The court's most junior justice, John Paul Stevens, wasn't heard from yesterday. But he may have made a comment of sorts last July, when he reduced the number of his clerks from three to two. Most of the justices have four clerks.
More recently, Stevens pointedly said that the court shouldn't waste scarce time and energies writing dissents when it denies petitions for review of decisions by lower courts.
If yesterday's Supreme Court output was a clue, Stevens' advice isn't being taken by most of his eight colleagues.
White, joined by Blackmun, wrote a perfunctory two-page dissent to denial of review in a freight-rate case.
Justice William H. Rehnquist, joined by Justice Lewis F. Powell Jr., wrote an eight-page dissent to the court's refusal to hear two relatively minor school-desegregation cases.
Powell, joined by Blackmun, dissented, in five pages, to his colleagues' refusal to decide a personal-injury case.
Brennan, joined by Justice Thur-good Marshall, wrote a two-page dissent to a denial of review in a search-and-seizure case.
White, using his two-page freight-case dissent as a vehicle, wrote a nine-page essay on a proposed national court of appeals. A bill for such a court, he noted pointedly in his final sentence, "did not proceed beyond the hearing stage."
The gist of White's argument, bolstered by a brief description of two dozen meritorious cases that fell by the wayside at the start of the term in October, was this:
Forty years ago, the court was able to give full consideration to all the cases that deserved it. But then the number of new filings on the court docket was fewer than 1,000. It is about 4,000 today.
During the 24 years ending in 1970, the court annually decided an average of 101 cases a year with full opinions. Since then the court's average has climbed to 170 -- a total "we cannot hope substantially to exceed..."

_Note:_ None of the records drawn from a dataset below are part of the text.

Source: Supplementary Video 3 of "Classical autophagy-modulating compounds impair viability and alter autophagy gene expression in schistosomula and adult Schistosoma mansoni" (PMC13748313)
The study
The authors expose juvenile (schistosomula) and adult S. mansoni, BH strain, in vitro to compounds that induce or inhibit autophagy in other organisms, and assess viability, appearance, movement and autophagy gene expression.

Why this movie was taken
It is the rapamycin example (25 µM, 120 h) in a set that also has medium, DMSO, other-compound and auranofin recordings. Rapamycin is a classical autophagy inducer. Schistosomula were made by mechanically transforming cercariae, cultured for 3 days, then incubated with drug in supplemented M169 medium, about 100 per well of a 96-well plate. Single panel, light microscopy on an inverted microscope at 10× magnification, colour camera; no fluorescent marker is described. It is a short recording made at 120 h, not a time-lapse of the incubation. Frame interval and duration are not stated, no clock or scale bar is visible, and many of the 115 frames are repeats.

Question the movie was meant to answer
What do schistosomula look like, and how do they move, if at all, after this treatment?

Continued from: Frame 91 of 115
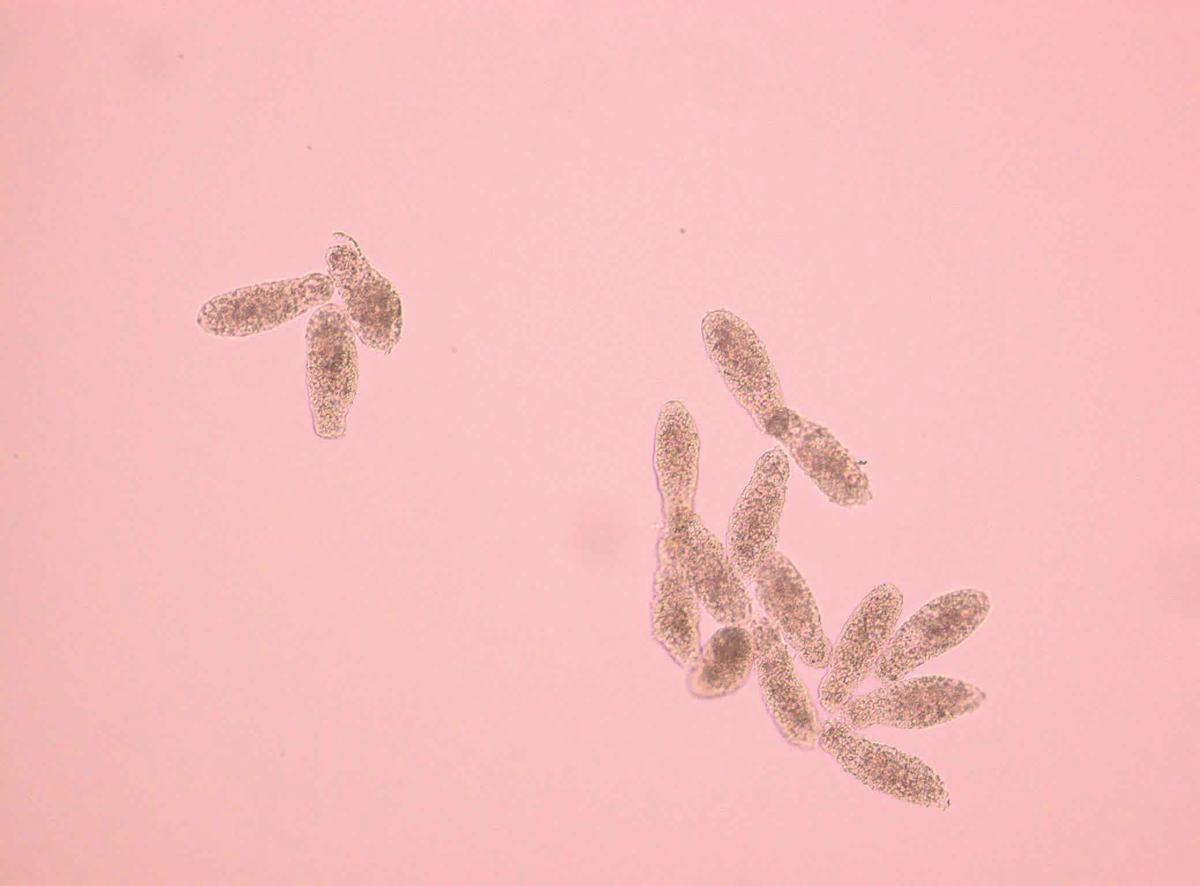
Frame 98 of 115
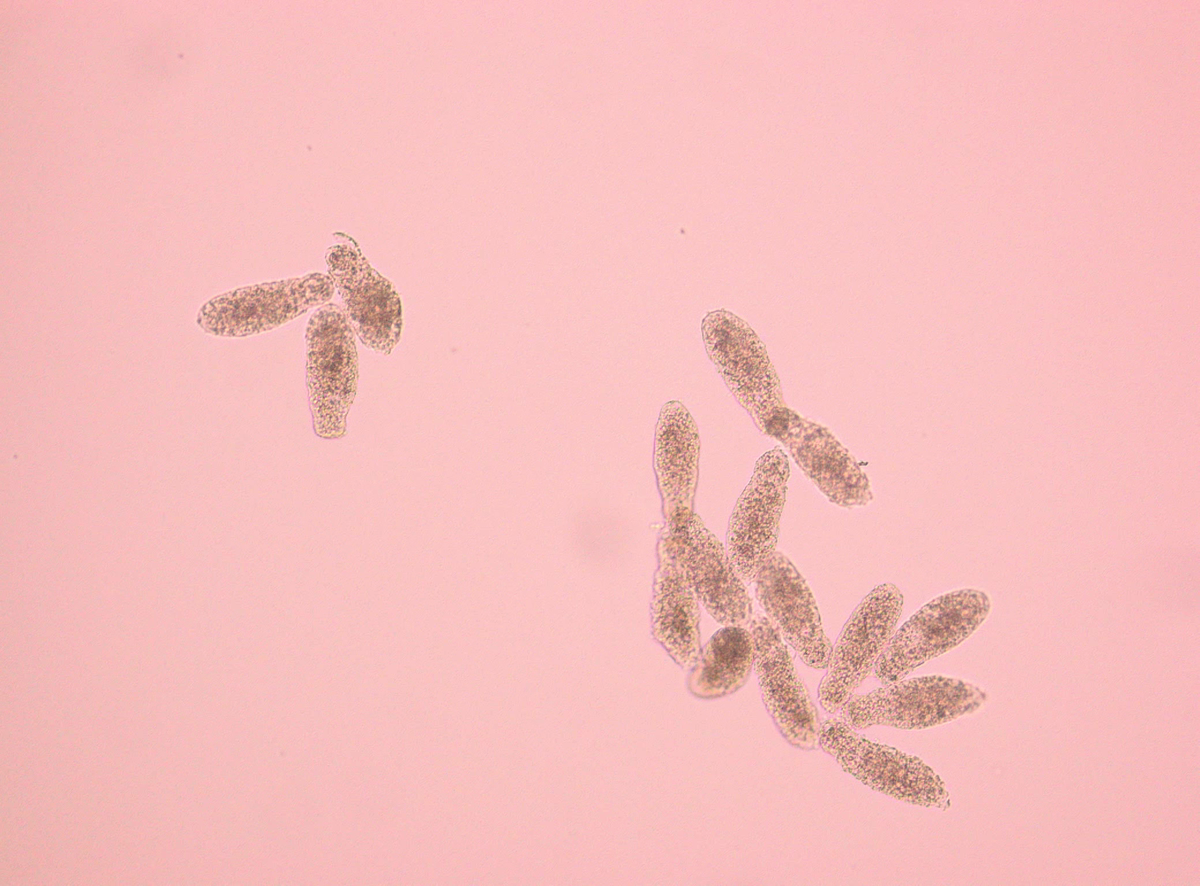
The schistosomula did not visibly change over these seven frames. All sixteen keep their length, curvature and contacts, and neither worm of the end-to-end pair bends or moves its free end. No detectable movement remains the finding, with paralysis, death and rest still not separable. The granules look a little crisper, but so does the empty medium, so this is image quality and not new vacuoles.

Where the uppermost worm of the chain meets the two below, a few pale particles lie just outside the body margins, and the outer worm of that lower pair has an uneven, wavy edge. The particles could be shed tegument or leaked contents, or only debris caught at the contact; the wavy edge could be local blebbing or wrinkling over contracted muscle. Neither spreads here, so any surface damage probably arose earlier in the 120 h and is not visibly advancing. Earlier notes of no shedding hold only for new material during the recording.

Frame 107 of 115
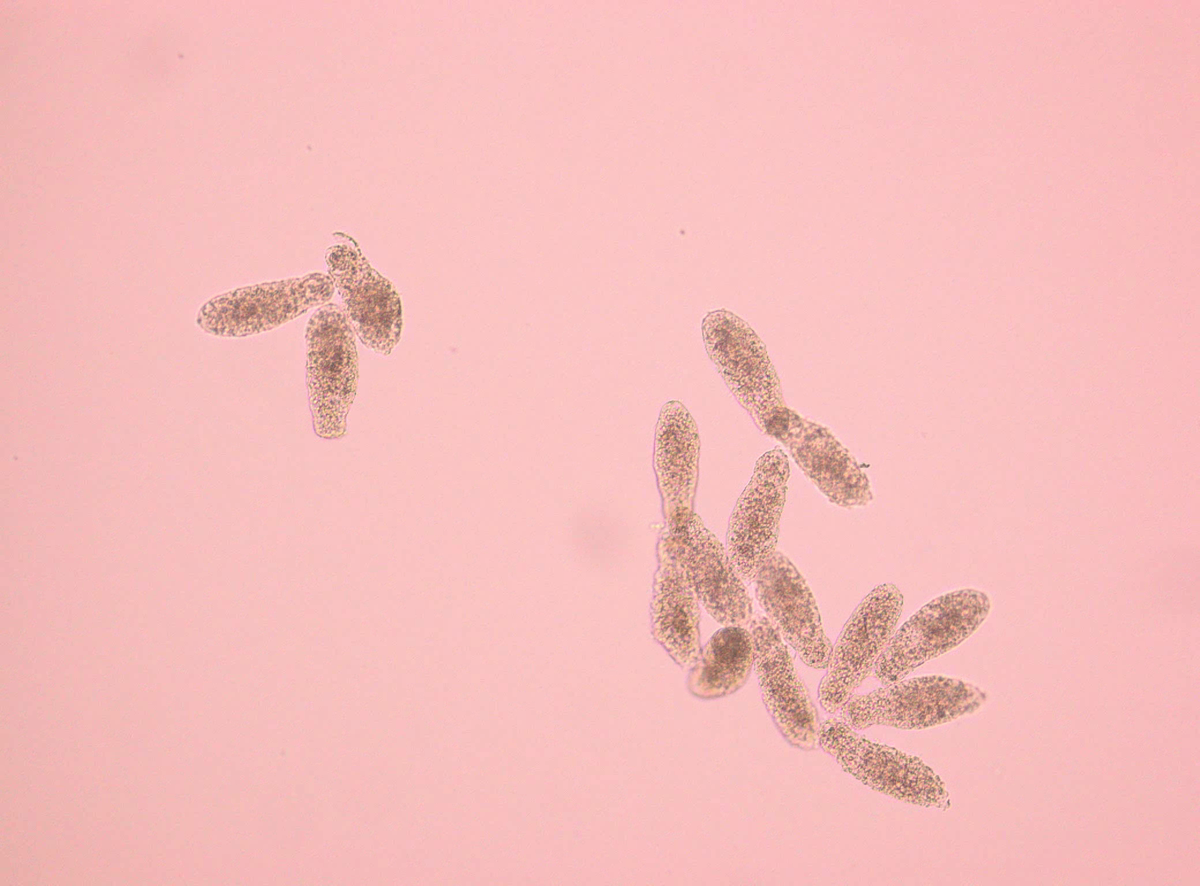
The schistosomula did not visibly change over these nine frames. All sixteen keep their length, curvature and contacts, and the squared-off end in the three-worm group neither extends nor withdraws. Fine differences between frames appear in the empty medium too and are larger over the granular bodies, but outlines and granule layout stay fixed, so they fit noise and compression of fine texture rather than muscle twitching or granule movement. The pale particles and wavy margin at the lower pair in the chain also stay as they were, so surface damage is still not visibly advancing. No detectable movement remains the finding, with paralysis, death and rest not separable.

Most worms carry a darker band or patch in mid-body and a paler margin. The band could be gut contents, denser central tissue or simply the thickest part of the body. Hemozoin, the dark pigment left from digested blood, cannot be assumed, because the culture description mentions no red cells.

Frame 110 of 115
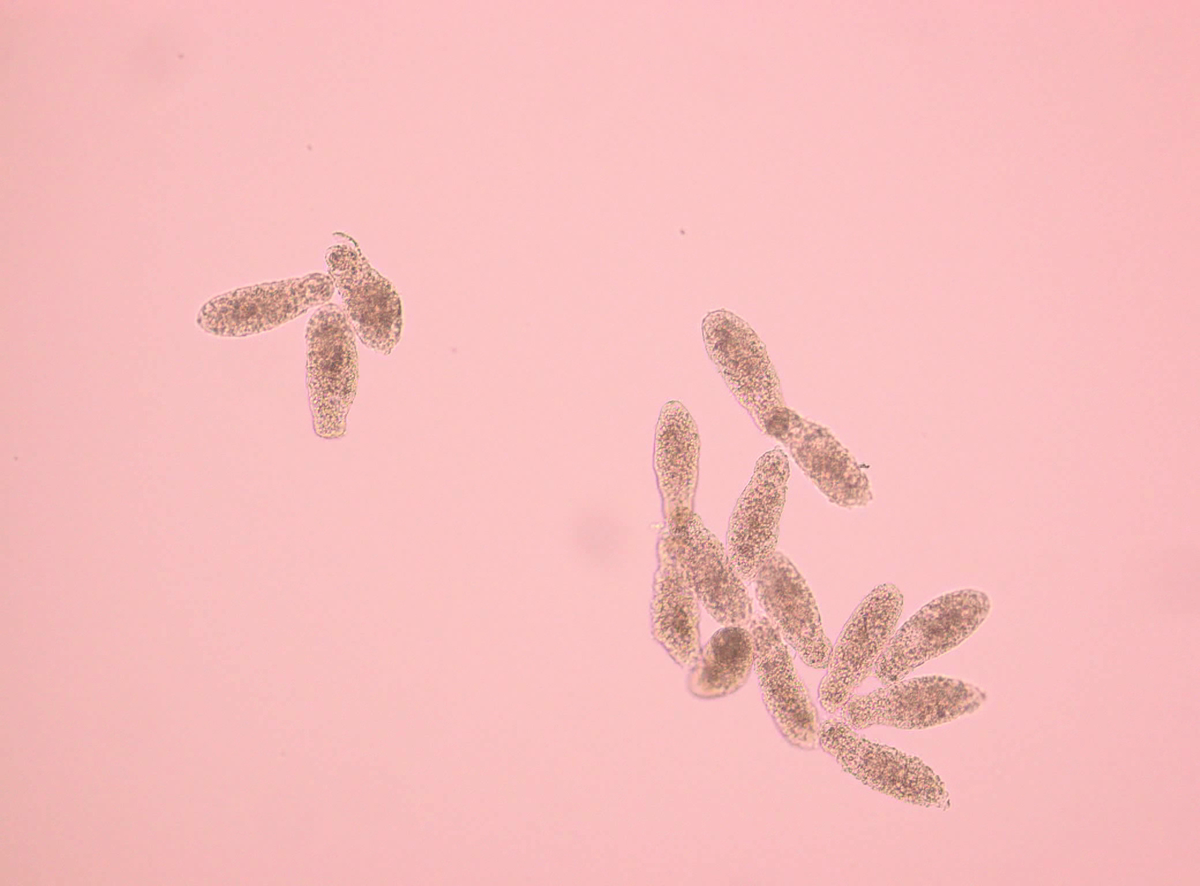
The schistosomula did not visibly change over these three frames. All sixteen keep their length, curvature and contacts, so no detectable movement remains the finding, with paralysis, death and rest not separable.

Within the fan of four, the lowest worm has a rough margin and a small dark projection at its tip, while two of its neighbours are smoother and rounded. Worms sharing the same well therefore differ in surface condition yet are equally still, so the stillness does not seem to depend on obvious surface damage. The ragged tips could be drug injury, or possibly a trace of the tail break made during transformation, though that wound normally seals early.

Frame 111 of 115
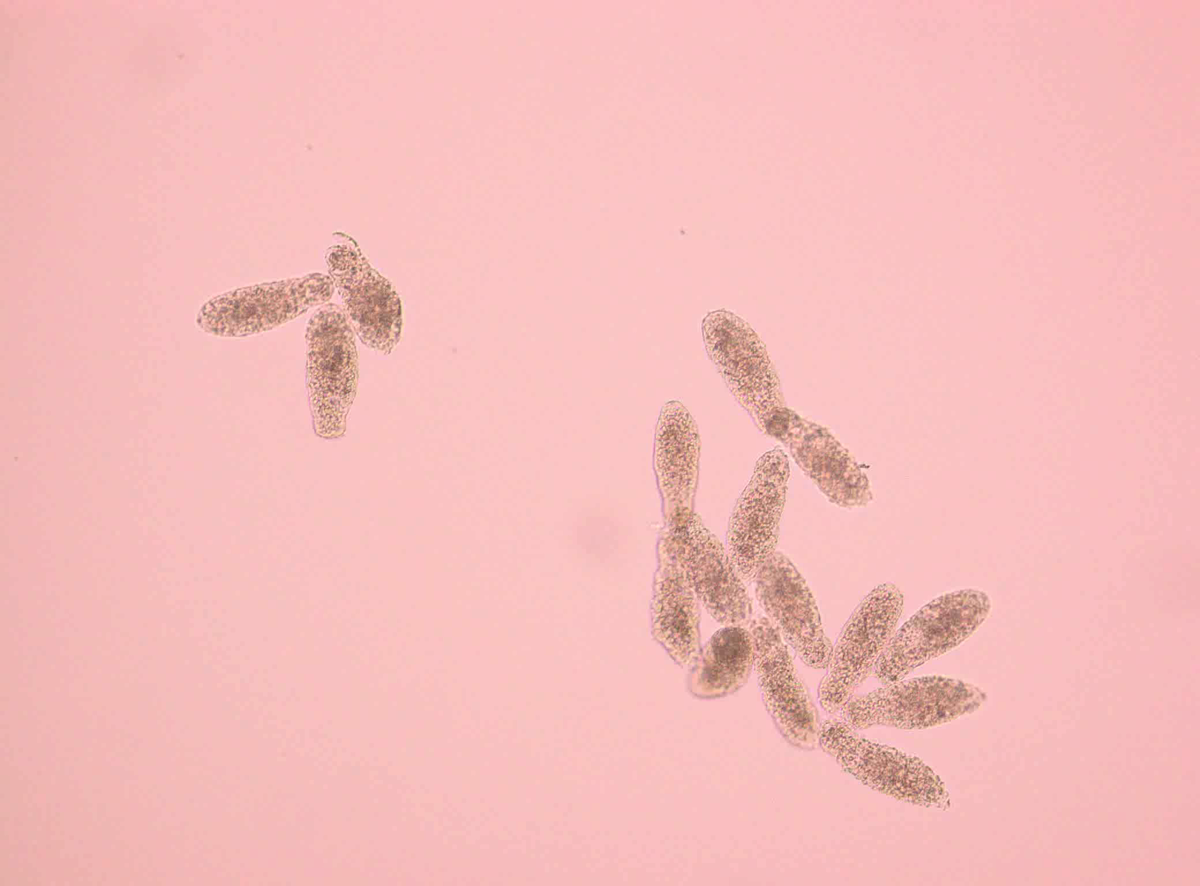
The schistosomula did not visibly change over this single-frame step. All sixteen keep their length, curvature and contacts, and the slightly blockier granule texture appears in the empty medium too, so it is compression and not vacuoles forming. No detectable movement remains the finding, with paralysis, death and rest not separable.

Where the end-to-end pair meets, the dark spot is compact and bounded by the rounded rims of the two body ends, and it absorbs roughly as much light as those two ends added together. That fits one end lying over the other, and a local contraction is not needed to explain it. The two worms keep the same overlap, so neither is pulling away or pushing further across its neighbour. Focusing through the junction would confirm which end lies on top.

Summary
Schistosomula normally lengthen, shorten and bend by working body-wall muscle beneath a syncytial tegument. From frame 1 to frame 111, all sixteen keep their length, curvature and contacts, and their granules keep their layout, with no resolvable contraction. Most are stout and granular with continuous margins; one is dense and folded, and a few have ragged ends. No damage visibly advances.

The only movement is passive. A dark tag beside one of the end-to-end pair slides along the flank by roughly a fifth of a worm length (frames 1, 30, 51, 91 and 111), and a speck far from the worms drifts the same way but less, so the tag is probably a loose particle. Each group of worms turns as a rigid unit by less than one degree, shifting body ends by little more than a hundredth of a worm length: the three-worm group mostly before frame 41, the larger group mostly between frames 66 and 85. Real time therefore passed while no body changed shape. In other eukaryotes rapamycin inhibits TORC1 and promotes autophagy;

Even by 1972, a study group headed by Havard Law professor Paul Freund said, the court's "staggering" workload was "incompatible with the appropriate fulfillment of its historic and essential functions."
Burger, in a seven-page supporting statement, said that Justices Blackmun, Powell and Rehnquist all share White's views "on the need for some relief if this court is to achieve and maintain the optinum level of quality in its work." And, he said, Justice Potter Stewart has said it is "likely that the day would come when a new court would be needed."